Columna de opinión de Manuel Maldía.
Las velas iluminaban sus rostros, pero no su dolor. Cientos de madres, abuelas, hermanas, hijas —todas buscadoras— se reunieron en el Monumento a la Revolución, ese mausoleo de promesas incumplidas, para recordar a las que ya no están: las que buscaron hasta morir, las que el narco o el Estado (a veces indistinguibles) desaparecieron por atreverse a preguntar ¿dónde están?

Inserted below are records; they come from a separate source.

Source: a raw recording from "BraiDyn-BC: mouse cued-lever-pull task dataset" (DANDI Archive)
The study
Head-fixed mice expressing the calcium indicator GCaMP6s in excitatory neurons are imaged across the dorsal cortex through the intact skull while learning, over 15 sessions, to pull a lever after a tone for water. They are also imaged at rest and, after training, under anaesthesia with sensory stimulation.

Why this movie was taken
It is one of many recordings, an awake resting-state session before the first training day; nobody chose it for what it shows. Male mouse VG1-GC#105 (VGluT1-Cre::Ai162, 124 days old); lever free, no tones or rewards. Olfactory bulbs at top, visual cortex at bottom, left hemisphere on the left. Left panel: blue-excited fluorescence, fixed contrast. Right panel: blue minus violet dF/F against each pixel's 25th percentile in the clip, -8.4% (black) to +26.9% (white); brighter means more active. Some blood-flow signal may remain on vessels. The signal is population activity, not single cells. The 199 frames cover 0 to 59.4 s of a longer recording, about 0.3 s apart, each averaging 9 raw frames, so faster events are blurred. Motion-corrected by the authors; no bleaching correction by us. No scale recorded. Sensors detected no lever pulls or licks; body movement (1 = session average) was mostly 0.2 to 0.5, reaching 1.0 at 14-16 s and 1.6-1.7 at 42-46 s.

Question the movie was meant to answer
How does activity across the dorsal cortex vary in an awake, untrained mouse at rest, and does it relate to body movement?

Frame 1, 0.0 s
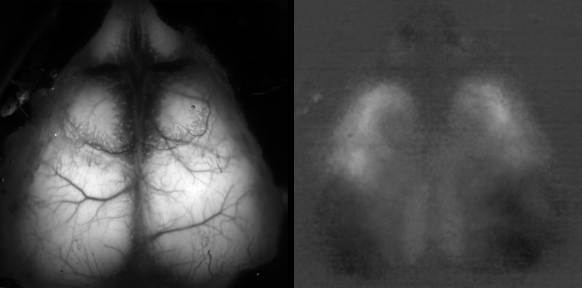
The dorsal cortex of an awake, untrained mouse is being filmed through intact skull: frontal motor areas lie behind the olfactory bulbs, somatosensory areas behind and lateral to them, retrosplenial cortex along the midline and visual cortex at the back. VGluT1-expressing excitatory neurons carry GCaMP6s, which brightens as spiking lets calcium in. Each pixel pools many cell bodies, dendrites and axons, and the indicator's slow decay outlasts the spikes. Known from other work, thalamic input, long-range connections through the callosum and arousal-linked neuromodulators keep these areas fluctuating together even without a task. The recording asks how that spontaneous activity varies, and whether it follows body movement.

At this moment the two hemispheres share an uneven state. Activity is raised along an arc from anterolateral frontal cortex into lateral, probably orofacial, somatosensory cortex, with a stronger posterior end on the left. Posterolateral cortex, including lateral visual areas, is near or below its baseline, lowest on the right, while retrosplenial cortex is only slightly raised. The mirrored pattern fits linked sensorimotor networks, perhaps engaged by small face or whisker movements, although no licking was detected. One frame cannot show whether this activity is rising or fading.

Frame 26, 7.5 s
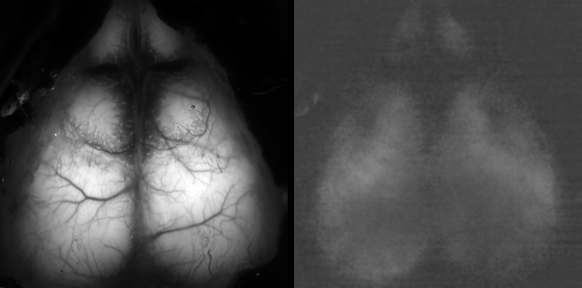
The resting cortex moves through several network states in a few seconds, mostly mirrored across the hemispheres, while body movement stays low. The opening frontal-lateral arc gives way within about 1.2 s to paired activity in medial frontal and posterolateral cortex, probably whisker somatosensory or neighbouring areas, at first stronger on the right and balanced by 1.5 s. A similar arc returns by 2.4 s, so it looks like a recurring configuration. At 3.6 s most of the cortex is active, with an asymmetric focus in right, probably limb, somatosensory cortex.

Most areas fall below baseline at 4.2 s, rebound through the arc at 4.5 s and bilateral limb somatosensory patches at 4.8 s, then fall again by 5.1 s, while the olfactory bulbs stay raised and vary separately. Visual cortex then bursts at 6.6 s, about twice as strongly on the left as on the right, so drive shared by the hemispheres cannot explain every state. Activity is now moderate and diffuse, with an oblique frontal-to-lateral somatosensory band on each side. Callosal and shared thalamic or neuromodulatory input could explain the usual symmetry; gross movement alone does not readily explain these shifts, but unmeasured whisking could.

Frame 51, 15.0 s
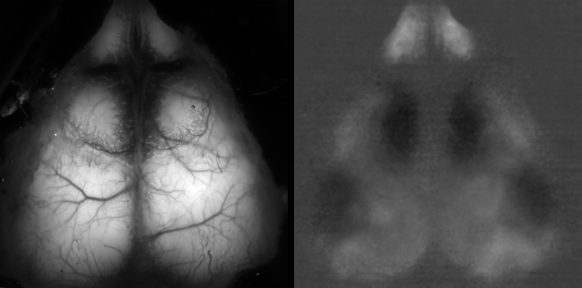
The resting cortex first replays two earlier configurations, then enters a movement-linked state in which posterior areas surge as frontal cortex falls. At 8.7 s medial frontal cortex and the posterolateral whisker or auditory areas are active together on both sides. By 9.9 s the frontal-lateral arc replaces them, and this recurrence supports coupled networks rather than independent local fluctuations. Posterior and parietal activity falls by 11.4 s, then visual cortex recovers alongside the arc at 12.6 s.

Both olfactory bulbs rise from about 13 s, as movement starts to increase (0.5 at 12-14 s, 1.0 at 14-16 s), and most of the cortex drops at 13.5-13.8 s. At 14.1-14.4 s limb somatosensory, parietal, retrosplenial and visual cortex surge by about 9-14% on both sides, fitting movement feedback plus arousal. Anterolateral frontal cortex meanwhile falls, to at least 8% below baseline by 14.7 s. At 15.0 s medial frontal and posterolateral areas are below baseline while parietal and visual cortex stay moderately raised and the bulbs high. Faster sniffing probably drives mitral and tufted cells, whose firing it changes even without added odour (PMC6306510). One bout cannot show cause.

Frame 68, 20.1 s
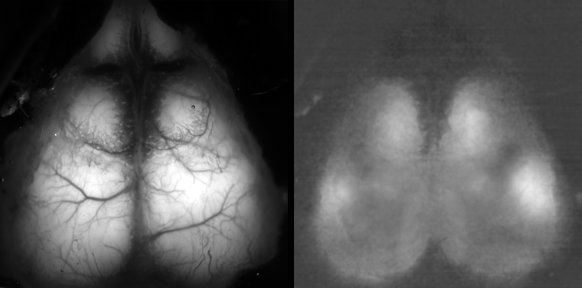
The resting cortex drops into its deepest trough so far, then rebounds in steps into the medial frontal and posterolateral configuration seen earlier. At 15.9 s, as the movement bout ends, frontal and lateral somatosensory cortex fall far below baseline on both sides, while parietal and retrosplenial cortex stay near it and the bulbs remain raised. The frontal-lateral arc is back by 16.5 s, but somatosensory cortex dips again at 17.4 s. A drop and recovery within about a second is faster than most blood-volume changes, so synchronous withdrawal of excitatory drive, with calcium clearing between bursts, is the likelier main cause. About half of the somatosensory depth near 16 s appears only after blood-flow correction, however, so the size of the fall is uncertain.

The bulbs fade to below baseline by 18.3 s, fitting a subsiding sniffing or arousal episode. Medial frontal and posterolateral activity appears at 18.9 s, strongly biased to the right posterolaterally (about 19% against 11%), dips at 19.2-19.5 s, and is strongest at 20.1 s, with most of the cortex raised. Because movement is low again, this could be a post-arousal rebound or simply another spontaneous cycle.

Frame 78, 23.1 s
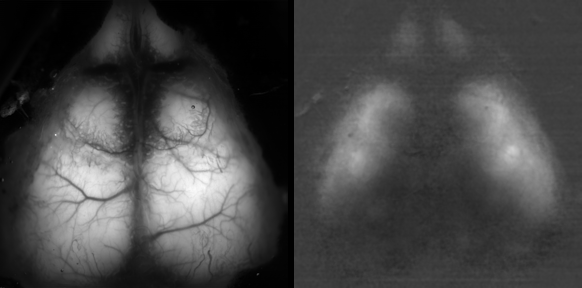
The resting cortex swings between two nearly opposite network states while body movement stays low. Medial frontal and posterolateral areas weaken at 20.4 s, then strengthen to a new peak at 21.0 s. By 21.3-21.6 s the posterolateral activity extends into an oblique band through parietal-somatosensory cortex, while anterolateral frontal and neighbouring lateral somatosensory cortex drop below baseline on both sides. That silenced zone is much of the arc's own territory, so the two networks may compete, or a shared input may alternate between them.

The arc then takes over: activity is diffuse at 22.2 s, concentrates frontally and laterally by 22.5 s, and by 23.1 s the midline and posterior cortex are low. Such opposed, second-scale shifts do not fit a uniform brightness or blood change. A small focus in right, probably limb, somatosensory cortex has a weaker left counterpart. The bulbs now rise with the arc, perhaps through sniffing and orofacial movement; at 15.9 s they were high while the arc's territory was low, so this pairing is not fixed.

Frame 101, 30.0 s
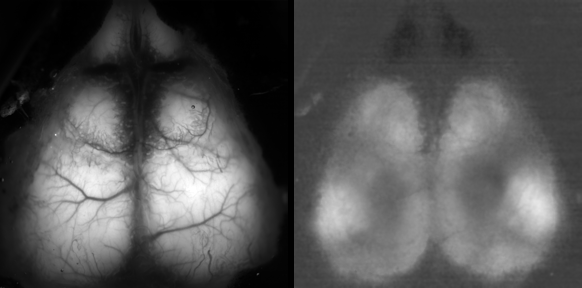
The resting cortex repeats, without a recorded movement bout, a weaker version of the sequence seen around 14-20 s. The bulbs rise at 23.7 s, the arc's frontal part drops below baseline at 24.0 s and partly returns at 24.3 s. At 25.2 s retrosplenial, parietal and visual cortex rise by about 5%, less than half the surge at 14.4 s. Medial frontal and posterolateral cortex fall together, to 5-7% below baseline by 25.8 s, sparing small far posterolateral, probably auditory or lateral visual, foci. By 26.4 s most areas recover, but a second trough takes in nearly the whole cortex at 27.0 s. The arc returns at 27.6 s, then activity widens through frontal and lateral cortex by 28.8 s.

Now medial frontal and posterolateral areas are strongly active, with the parietal-somatosensory cortex between them lower and the bulbs below baseline. Because this pair falls and rises together, it probably forms one coupled network, perhaps whisker motor and sensory cortex; whisker sensory cortex innervates such a frontal region in mice (PMC5798595). The repeat shows that a movement bout is not required for this sequence, though movement may strengthen it; a sniffing, whisking or arousal cycle remains possible but unmeasured.

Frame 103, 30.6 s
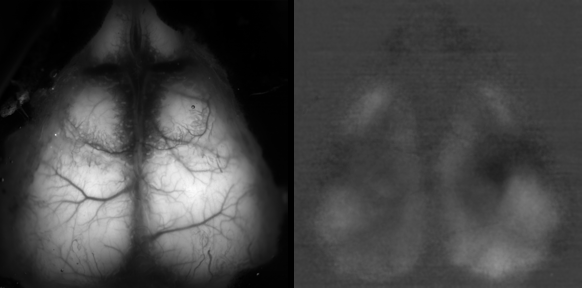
The coupled medial frontal and posterolateral network switches off within about half a second while body movement stays low. Medial frontal cortex falls from about 15% to 2%, and the posterolateral areas from about 20% to 4% on the left and 7% on the right, with the steepest loss on both by 30.3 s. A drop this fast, given GCaMP6s's slow decay, suggests that excitatory spiking fell abruptly across much of the cortex. The areas fall in the same 0.3 s step, which supports one coupled network, but a posterolateral residue lasts longer, especially on the right.

Right visual cortex holds its activity as left visual cortex sinks towards baseline, while right somatosensory cortex dips below baseline just anteromedial to the active posterolateral area. This one-sided pattern weakens a purely global arousal or blood-flow explanation; local recurrent activity or unequal thalamic input could produce it. Narrow anterolateral frontal strips persist on both sides, but lateral somatosensory cortex has not joined them, so the full arc has not returned. The bulbs recover to nearly baseline.

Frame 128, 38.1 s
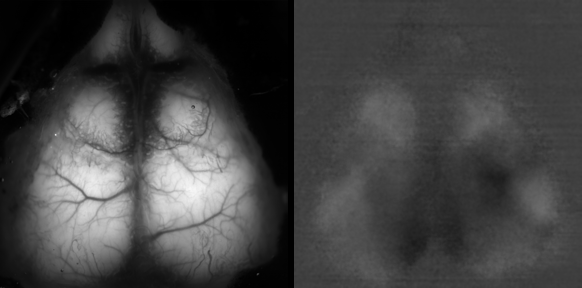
The resting cortex runs through the trough-and-rebound sequence a third time, again outside the recorded movement bouts. The posterolateral areas already re-fire at 30.9 s, more strongly on the right, while the arc's territory is low; after a dip at 31.5 s they recover with medial frontal cortex by 32.1 s. Activity is broad by 33.0 s as both olfactory bulbs rise. By 34.2 s the bulbs are higher still while nearly the whole cortex falls, deepest in frontal and lateral somatosensory areas. The arc returns by 34.8-35.1 s as the bulbs subside, most of the cortex is active at 36.0-36.3 s, then posterolateral areas surge on both sides with medial frontal cortex at 36.9 s.

Bulb rises have now accompanied troughs three times, roughly 9-10 s apart, so a recurrent sniffing or arousal episode is a stronger candidate than gross movement. Breathing and arousal were not measured.

By 38.1 s the paired network is fading, with right posterolateral activity persisting more focally. Retrosplenial cortex has been below baseline since 37.5 s, so posterior midline areas lose drive while frontal cortex stays modestly active.

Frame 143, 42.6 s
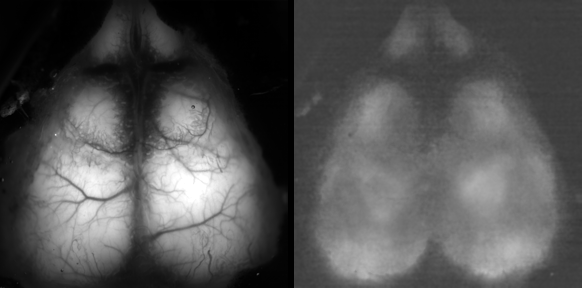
The resting cortex enters a nearly global active state as the largest recorded body-movement bout begins (42-46 s). The frontal-lateral arc returns at 38.4 s, with raised bulbs by 39.0 s. Posterior midline and visual areas are low at 39.6 s, and activity is broad again by 40.2 s. Nearly the whole cortex drops at 40.8 s; by 41.1 s the arc's territory and visual cortex remain low on both sides, sparing small medial frontal, left posterolateral and right parietal-somatosensory foci. The bulbs are near baseline in this trough, so the bulb-trough pairing I proposed is not consistent.

Recovery begins posteriorly at 41.4 s, strongest in left posterolateral cortex, while the frontal arc stays suppressed. Frontal, somatosensory and visual cortex then all rise by 42.6 s, with the bulbs, much as at the start of the 14-16 s bout. In other mouse studies, movement and arousal activate cortex broadly, probably through thalamic and neuromodulatory input. The strong right focus, probably limb or trunk somatosensory, could carry movement feedback, but it was already active at 41.1 s. One onset cannot establish cause, and blood flow may contribute.

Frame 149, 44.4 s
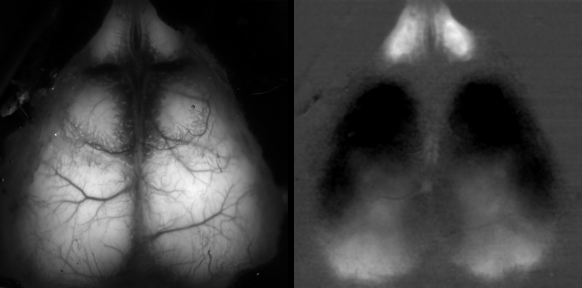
The largest movement bout splits the cortex into opposed anterior and posterior states, so the nearly global activation I described at 42.6 s was only brief. Limb or trunk somatosensory and neighbouring parietal areas surge on both sides by 42.9 s, more strongly on the right, and visual cortex peaks around 43.2-43.5 s, about 25% above baseline. This fits movement feedback plus arousal; in other mouse studies, movement raises visual cortical responsiveness even without new visual input. The olfactory bulbs also climb and stay high, near 20%, perhaps through faster sniffing.

Anterolateral frontal activity is already falling by 42.9 s. The loss then spreads into medial frontal and lateral somatosensory cortex, far below baseline by 44.4 s as the posterior areas fade. The frontal fall is also present before blood-flow correction, so excitatory drive has probably been withdrawn there, though movement-evoked blood-volume change could distort its size, and vessel outlines show that the correction is incomplete. The smaller bout produced nearly the same split at 14.4-14.7 s. A weaker version at 24.0-25.2 s had no bout, so movement may amplify a recurring state.

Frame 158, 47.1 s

El acto fue silencioso, como suelen serlo los verdaderos duelos. No hubo discursos grandilocuentes, ni ofrendas florales de funcionarios compungidos, ni esa retórica vacía de “abrazos, no balazos” que tanto le gusta repetir a la clase política.
La paradoja más cruel.
México es un país donde las madres tienen que volverse detective, forense y guerrillera mediática, solo para encontrar a sus hijos. Donde el Día de la Madre no es día de flores, sino de marchas. Donde el gobierno presume “paz” mientras las fosas clandestinas se multiplican como hierba mala.
Yolanda Morán, mujer de temple y dolor, lo dijo sin temblor ni tartamudeo: “Somos invisibles para el Estado”. No hubo réplica desde Palacio. La presidenta Sheinbaum, tan pronta a los retos mediáticos, ha preferido el silencio. Y ese silencio, señora presidenta, duele más que el desdén. En las democracias simuladas, como la nuestra, ignorar a las víctimas es una forma de perpetuar el crimen.
Las que ya no buscan (porque las desaparecieron).
María Isabel Cruz. Araceli Salcedo. Norma Andrade. Nombres que deberían estar en placas de calles, no en altares de muertas. Mujeres que buscaron justicia y encontraron balas. ¿Quién las mató? Los mismos que mataron a sus hijos: un sistema que protege más a los verdugos que a las víctimas.
Y mientras, la Comisión Nacional de Búsqueda, esa oficina que debería ser trinchera, está siendo desmantelada. El Registro de Desaparecidos, una burla burocrática. Las fiscalías, llenas de cobardes que firman “archivos temporales” como si los desaparecidos fueran papeles viejos.
El minuto de silencio que nadie escuchó.
Terminó el acto con un grito: “¡Vivas se las llevaron, vivas las queremos!”. Pero en Los Pinos, en Palacio Nacional, en las cómodas butacas del poder, ese grito suena a “ruido molesto”.
Porque este país, que se llena la boca hablando de soberanía, no es soberano para dar justicia. Que presume su “gran corazón”, pero deja que las madres escarben la tierra con las uñas. Que celebra su historia, pero borra a sus muertos.
Epílogo: Las velas se apagaron. Las madres volvieron a sus trincheras. Y el gobierno, como siempre, fingió no verlas. Pero el fuego de su rabia sigue ardiendo. Y algún día, quizá, consumirá tanto olvido.
— Manuel Buendía lo dijo mejor: “En México, la justicia llega tarde… o nunca llega”.